# Directions
For the records shown below, return an exact copy that excludes the pictures.
________________
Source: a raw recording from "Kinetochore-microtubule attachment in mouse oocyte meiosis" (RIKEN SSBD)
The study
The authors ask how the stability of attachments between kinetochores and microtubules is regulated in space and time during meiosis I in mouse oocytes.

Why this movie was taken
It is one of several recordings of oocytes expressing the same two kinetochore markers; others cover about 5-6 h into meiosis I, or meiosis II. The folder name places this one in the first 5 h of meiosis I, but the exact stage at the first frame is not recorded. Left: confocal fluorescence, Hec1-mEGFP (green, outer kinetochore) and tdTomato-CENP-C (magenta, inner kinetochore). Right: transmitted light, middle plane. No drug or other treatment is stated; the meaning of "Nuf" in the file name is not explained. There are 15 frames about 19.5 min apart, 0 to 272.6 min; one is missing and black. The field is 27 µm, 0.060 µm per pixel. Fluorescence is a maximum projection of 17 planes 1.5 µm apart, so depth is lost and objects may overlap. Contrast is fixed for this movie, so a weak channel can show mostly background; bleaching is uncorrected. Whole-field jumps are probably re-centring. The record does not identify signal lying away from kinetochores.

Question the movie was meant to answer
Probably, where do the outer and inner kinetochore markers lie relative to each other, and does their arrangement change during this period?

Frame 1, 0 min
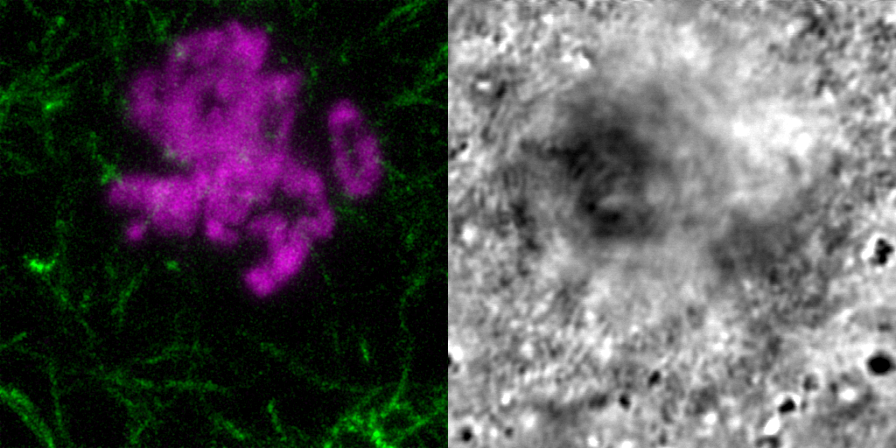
A mouse oocyte in meiosis I carries 20 bivalents, each a pair of homologous chromosomes held together by crossovers. After the nuclear envelope breaks down, microtubules normally organise around the chromosomes into a spindle without centrioles. Kinetochores must then catch microtubules so that homologues face opposite poles. CENP-C anchors the kinetochore to centromeric chromatin, and Hec1, in the Ndc80 complex with Nuf2, grips microtubules. Early attachments are known to be unstable and become firmer over hours, and the recording can test whether the two layers change their arrangement meanwhile.

Here the bivalents are condensed but crowded into an irregular mass about 15 µm long, neither aligned nor separated. One lies apart as a closed ring, the shape expected when crossovers join homologues on both arms. No nuclear boundary or spindle is evident, and the chromosomes sit in a smoother zone poor in granules, so this is probably soon after envelope breakdown.

The signal assigned to CENP-C covers whole chromosomes rather than paired centromere dots, and the Hec1 channel shows mainly filaments around the chromosomes, with faint specks over them. The filaments resemble microtubules, perhaps decorated by excess Hec1, but their identity is unconfirmed. Kinetochore layers therefore cannot be resolved yet.

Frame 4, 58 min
________________
# Written solution
Source: a raw recording from "Kinetochore-microtubule attachment in mouse oocyte meiosis" (RIKEN SSBD)
The study
The authors ask how the stability of attachments between kinetochores and microtubules is regulated in space and time during meiosis I in mouse oocytes.

Why this movie was taken
It is one of several recordings of oocytes expressing the same two kinetochore markers; others cover about 5-6 h into meiosis I, or meiosis II. The folder name places this one in the first 5 h of meiosis I, but the exact stage at the first frame is not recorded. Left: confocal fluorescence, Hec1-mEGFP (green, outer kinetochore) and tdTomato-CENP-C (magenta, inner kinetochore). Right: transmitted light, middle plane. No drug or other treatment is stated; the meaning of "Nuf" in the file name is not explained. There are 15 frames about 19.5 min apart, 0 to 272.6 min; one is missing and black. The field is 27 µm, 0.060 µm per pixel. Fluorescence is a maximum projection of 17 planes 1.5 µm apart, so depth is lost and objects may overlap. Contrast is fixed for this movie, so a weak channel can show mostly background; bleaching is uncorrected. Whole-field jumps are probably re-centring. The record does not identify signal lying away from kinetochores.

Question the movie was meant to answer
Probably, where do the outer and inner kinetochore markers lie relative to each other, and does their arrangement change during this period?

Frame 1, 0 min
A mouse oocyte in meiosis I carries 20 bivalents, each a pair of homologous chromosomes held together by crossovers. After the nuclear envelope breaks down, microtubules normally organise around the chromosomes into a spindle without centrioles. Kinetochores must then catch microtubules so that homologues face opposite poles. CENP-C anchors the kinetochore to centromeric chromatin, and Hec1, in the Ndc80 complex with Nuf2, grips microtubules. Early attachments are known to be unstable and become firmer over hours, and the recording can test whether the two layers change their arrangement meanwhile.

Here the bivalents are condensed but crowded into an irregular mass about 15 µm long, neither aligned nor separated. One lies apart as a closed ring, the shape expected when crossovers join homologues on both arms. No nuclear boundary or spindle is evident, and the chromosomes sit in a smoother zone poor in granules, so this is probably soon after envelope breakdown.

The signal assigned to CENP-C covers whole chromosomes rather than paired centromere dots, and the Hec1 channel shows mainly filaments around the chromosomes, with faint specks over them. The filaments resemble microtubules, perhaps decorated by excess Hec1, but their identity is unconfirmed. Kinetochore layers therefore cannot be resolved yet.

Frame 4, 58 min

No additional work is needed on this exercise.